P(Z > 1.09) = 0.1380342, Leo finished faster than 0.1380342 of the runners in his group.
P(Z > 0.31) = 0.3774186, Mary finished faster than 0.3774186 of the runners in her group.
The z-scores won’t change, but the probabilities associated with these z-scores will be affected because Z-scores are calculated based on normal distribution.

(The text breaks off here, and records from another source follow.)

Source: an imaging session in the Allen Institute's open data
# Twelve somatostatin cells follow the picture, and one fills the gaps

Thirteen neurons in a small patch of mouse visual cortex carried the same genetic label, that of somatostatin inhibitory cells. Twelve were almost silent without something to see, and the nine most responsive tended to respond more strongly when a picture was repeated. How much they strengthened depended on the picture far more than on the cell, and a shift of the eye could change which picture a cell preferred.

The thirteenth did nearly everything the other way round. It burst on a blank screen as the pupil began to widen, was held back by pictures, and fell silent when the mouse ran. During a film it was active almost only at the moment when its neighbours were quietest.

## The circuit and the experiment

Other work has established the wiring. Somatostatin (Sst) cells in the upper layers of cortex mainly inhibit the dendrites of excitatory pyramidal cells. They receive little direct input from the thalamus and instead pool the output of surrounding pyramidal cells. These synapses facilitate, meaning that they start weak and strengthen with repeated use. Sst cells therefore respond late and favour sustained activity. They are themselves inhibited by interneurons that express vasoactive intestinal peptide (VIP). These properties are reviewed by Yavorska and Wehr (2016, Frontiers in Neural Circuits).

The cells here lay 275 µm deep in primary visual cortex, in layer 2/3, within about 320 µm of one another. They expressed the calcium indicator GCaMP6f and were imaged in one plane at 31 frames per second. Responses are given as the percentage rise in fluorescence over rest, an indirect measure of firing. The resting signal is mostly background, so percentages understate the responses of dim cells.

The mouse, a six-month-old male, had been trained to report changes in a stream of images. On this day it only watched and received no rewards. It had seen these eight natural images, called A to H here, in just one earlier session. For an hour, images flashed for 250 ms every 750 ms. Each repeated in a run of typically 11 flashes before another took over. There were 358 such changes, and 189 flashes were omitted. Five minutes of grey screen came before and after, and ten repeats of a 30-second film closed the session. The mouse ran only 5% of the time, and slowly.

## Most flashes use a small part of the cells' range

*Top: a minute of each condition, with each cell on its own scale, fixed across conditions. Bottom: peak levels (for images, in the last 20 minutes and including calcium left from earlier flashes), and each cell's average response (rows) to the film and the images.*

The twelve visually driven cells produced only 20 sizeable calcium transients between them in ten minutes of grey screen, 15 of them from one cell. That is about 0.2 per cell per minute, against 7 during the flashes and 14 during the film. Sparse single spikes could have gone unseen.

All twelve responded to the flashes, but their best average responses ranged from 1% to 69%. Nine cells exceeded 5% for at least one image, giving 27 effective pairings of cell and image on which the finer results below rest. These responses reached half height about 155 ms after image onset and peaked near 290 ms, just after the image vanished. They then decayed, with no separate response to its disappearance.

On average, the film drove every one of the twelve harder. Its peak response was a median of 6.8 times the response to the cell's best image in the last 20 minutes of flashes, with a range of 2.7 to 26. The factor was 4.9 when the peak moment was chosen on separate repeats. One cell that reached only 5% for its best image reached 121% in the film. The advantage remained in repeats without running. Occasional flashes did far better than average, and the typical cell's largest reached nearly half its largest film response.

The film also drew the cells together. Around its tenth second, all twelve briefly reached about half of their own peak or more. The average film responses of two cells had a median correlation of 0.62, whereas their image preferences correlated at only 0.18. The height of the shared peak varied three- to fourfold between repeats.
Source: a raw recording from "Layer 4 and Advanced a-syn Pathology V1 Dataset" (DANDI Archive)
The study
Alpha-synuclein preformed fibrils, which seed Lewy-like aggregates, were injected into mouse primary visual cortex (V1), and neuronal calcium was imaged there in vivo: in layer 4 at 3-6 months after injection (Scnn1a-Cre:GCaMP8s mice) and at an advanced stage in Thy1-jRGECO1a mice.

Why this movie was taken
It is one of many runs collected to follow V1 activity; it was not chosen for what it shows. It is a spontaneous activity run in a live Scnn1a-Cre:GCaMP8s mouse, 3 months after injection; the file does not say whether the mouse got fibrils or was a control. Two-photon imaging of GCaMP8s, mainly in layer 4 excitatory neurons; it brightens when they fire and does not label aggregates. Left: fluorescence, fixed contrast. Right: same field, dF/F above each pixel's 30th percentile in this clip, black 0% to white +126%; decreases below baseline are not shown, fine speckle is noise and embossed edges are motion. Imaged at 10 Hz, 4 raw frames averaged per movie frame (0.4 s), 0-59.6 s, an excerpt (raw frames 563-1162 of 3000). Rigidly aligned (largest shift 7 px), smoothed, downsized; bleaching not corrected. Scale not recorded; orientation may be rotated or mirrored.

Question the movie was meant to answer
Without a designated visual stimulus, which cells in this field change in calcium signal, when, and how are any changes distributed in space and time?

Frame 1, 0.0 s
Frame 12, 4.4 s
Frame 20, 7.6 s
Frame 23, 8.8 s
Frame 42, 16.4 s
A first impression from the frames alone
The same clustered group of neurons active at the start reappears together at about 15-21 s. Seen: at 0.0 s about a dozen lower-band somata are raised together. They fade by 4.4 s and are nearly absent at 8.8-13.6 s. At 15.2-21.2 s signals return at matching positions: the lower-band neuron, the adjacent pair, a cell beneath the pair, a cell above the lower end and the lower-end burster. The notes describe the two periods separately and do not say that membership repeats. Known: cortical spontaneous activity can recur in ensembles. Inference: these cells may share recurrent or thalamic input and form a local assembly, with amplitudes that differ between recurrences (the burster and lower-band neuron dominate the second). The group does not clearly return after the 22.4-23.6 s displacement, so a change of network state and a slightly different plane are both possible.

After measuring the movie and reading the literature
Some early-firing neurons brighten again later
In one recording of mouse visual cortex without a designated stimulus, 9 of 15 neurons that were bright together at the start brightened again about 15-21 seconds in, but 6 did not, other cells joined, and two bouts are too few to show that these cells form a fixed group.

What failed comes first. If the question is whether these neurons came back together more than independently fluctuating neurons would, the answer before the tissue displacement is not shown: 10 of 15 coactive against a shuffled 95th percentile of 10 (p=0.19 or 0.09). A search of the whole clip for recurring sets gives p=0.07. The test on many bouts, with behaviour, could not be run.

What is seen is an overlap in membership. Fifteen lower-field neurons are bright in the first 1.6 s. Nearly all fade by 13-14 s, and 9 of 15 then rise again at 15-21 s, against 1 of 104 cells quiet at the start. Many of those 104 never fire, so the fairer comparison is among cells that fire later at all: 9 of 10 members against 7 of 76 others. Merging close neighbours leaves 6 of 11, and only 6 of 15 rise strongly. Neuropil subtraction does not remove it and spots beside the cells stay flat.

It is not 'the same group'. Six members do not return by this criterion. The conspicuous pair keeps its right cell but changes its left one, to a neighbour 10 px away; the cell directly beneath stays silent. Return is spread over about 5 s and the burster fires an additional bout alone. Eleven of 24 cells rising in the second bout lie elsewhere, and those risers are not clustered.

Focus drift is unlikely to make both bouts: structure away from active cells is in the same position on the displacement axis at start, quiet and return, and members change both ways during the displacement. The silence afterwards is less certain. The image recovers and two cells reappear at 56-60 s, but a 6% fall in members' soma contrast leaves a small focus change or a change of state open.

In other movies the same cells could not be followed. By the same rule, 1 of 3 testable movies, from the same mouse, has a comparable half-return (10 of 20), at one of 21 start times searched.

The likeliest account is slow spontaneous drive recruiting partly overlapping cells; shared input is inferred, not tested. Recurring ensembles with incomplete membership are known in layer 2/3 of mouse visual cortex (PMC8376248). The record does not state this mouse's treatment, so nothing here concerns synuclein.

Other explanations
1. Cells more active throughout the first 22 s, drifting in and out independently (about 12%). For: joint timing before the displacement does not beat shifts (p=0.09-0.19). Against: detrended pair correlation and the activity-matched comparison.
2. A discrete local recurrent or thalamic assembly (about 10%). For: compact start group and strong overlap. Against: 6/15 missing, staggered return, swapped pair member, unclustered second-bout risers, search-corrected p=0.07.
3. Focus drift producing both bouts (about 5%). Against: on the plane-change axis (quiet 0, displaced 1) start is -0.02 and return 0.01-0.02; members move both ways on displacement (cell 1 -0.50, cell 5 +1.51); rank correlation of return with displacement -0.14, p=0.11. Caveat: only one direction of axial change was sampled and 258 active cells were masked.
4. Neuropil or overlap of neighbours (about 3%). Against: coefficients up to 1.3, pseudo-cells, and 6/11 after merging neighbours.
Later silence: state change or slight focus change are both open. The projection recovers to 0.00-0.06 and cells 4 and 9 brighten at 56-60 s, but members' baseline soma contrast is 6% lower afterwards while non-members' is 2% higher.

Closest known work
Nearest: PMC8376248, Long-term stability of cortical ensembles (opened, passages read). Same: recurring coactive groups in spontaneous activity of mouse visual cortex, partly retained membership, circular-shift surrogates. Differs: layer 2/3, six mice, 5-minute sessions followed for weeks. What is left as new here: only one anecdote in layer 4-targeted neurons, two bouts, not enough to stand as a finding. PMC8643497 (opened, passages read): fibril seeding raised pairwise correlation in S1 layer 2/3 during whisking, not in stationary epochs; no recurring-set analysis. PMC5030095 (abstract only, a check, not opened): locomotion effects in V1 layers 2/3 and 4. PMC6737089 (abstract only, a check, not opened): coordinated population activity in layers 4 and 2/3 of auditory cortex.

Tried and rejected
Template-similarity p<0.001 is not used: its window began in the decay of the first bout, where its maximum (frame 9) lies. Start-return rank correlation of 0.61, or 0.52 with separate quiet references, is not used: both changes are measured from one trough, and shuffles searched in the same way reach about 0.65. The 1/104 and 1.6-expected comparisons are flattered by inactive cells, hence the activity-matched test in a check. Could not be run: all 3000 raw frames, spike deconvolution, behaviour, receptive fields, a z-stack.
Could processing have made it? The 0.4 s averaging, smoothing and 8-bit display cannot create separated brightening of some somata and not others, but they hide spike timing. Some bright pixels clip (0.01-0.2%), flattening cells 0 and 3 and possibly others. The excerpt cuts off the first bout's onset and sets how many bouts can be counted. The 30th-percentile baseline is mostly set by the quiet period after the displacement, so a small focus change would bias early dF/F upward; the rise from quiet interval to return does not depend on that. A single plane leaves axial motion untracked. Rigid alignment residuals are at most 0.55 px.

colnames(fheights) <- "heights"
heights <- fheights$heights
h.mean <- 61.52 # mean(fheights$heighs)
h.sd <- 4.58 # sd(fheights$heighs)

Despite the small size of the sample, the heights data follow the 68 - 95 - 99.7% rule.

# (a)
# Within 1 standard deviation of the mean.
length(which(heights > (h.mean - h.sd) & heights < (h.mean + h.sd)))/length(heights)

## [1] 0.6666667

# Within 2 standard deviation of the mean.
length(which(heights > (h.mean - 2 * h.sd) & heights < (h.mean + 2 * h.sd)))/length(heights)

## [1] 0.9583333

# Within 3 standard deviation of the mean.
length(which(heights > (h.mean - 3 * h.sd) & heights < (h.mean + 3 * h.sd)))/length(heights)

## [1] 1

The original and simulated data looks similar. The points seem to fit the normal probability line nicely with a few lower and upper outliers that is apparent in both graphs, however, not too extreme.

# (b)
par(mfrow = c(1,2))
hist(fheights$heights)
qqnorm(fheights$heights)
qqline(fheights$heights)

source("./qqnormsim.R")
qqnormsim(fheights$heights)

#success: finding defective part
a <- (1 - 0.02)^9 * 0.02

0.016675 chance for 1 success at 2% defective rate after 9 failures.

(b)

b <- 1 - 0.98^100
b

## [1] 0.8673804

0.8673804 of chance of 100 succeses in a row.

(c)

#E(x) = 1/p
c.mean <- 1/.02
c.sd <- ((1 - .02)/.02^2)^(1/2)

On average, 50 transistors to expect before the first one to be produced with a defect, with a standard deviation of 49.4974747

(d)

d.mean <- 1/.05
d.sd <- ((1 - .05)/.05^2)^(1/2)

On average, I would expect 20 transistor to be produced with the first defect, with a standard deviation of 19.4935887

(e) Increasing the probability of an event decreases the mean and standard deviation of the wait time until the event. Lower chance of success means more trials until success happens. If the event doesn’t happen for 100 days, the probability of the event happening on the 101st day is still at 2% and 5%.

n <- 3
k <- 2 
p <- 0.51
double_boy <- choose(n, k) * (1 - p)^(n - k) * (p)^k
double_boy

## [1] 0.382347

(b)

#(B,B,G), (B,G,B), (G,B,B)
b <- 0.51
g <- 0.49
(b*b*g) + (b*g*b) + (g*b*b)

## [1] 0.382347

(c) A and B are just different ways of writing the same mathematical operations. The use of the formula is quicker way to get the result to save time. In this case, the second methold will require us to create combination of 56 different possibilities.

#Negative binomial dist.
p <- 0.15
n <- 10
k <- 3
choose(n - 1, k - 1) * (1 - p)^(n - k) * p^k

## [1] 0.03895012

(b) 15%. All serves are independent, thus the probability of the next serve is still at 15% of chance.
(c) The given information in B, “two sucessful serves in nine attempts” is not affecting the probability of sucess on the next serve as they are independent disjoint events. The calculation of A,B are in different sense that it is not reaonsable to compare the two.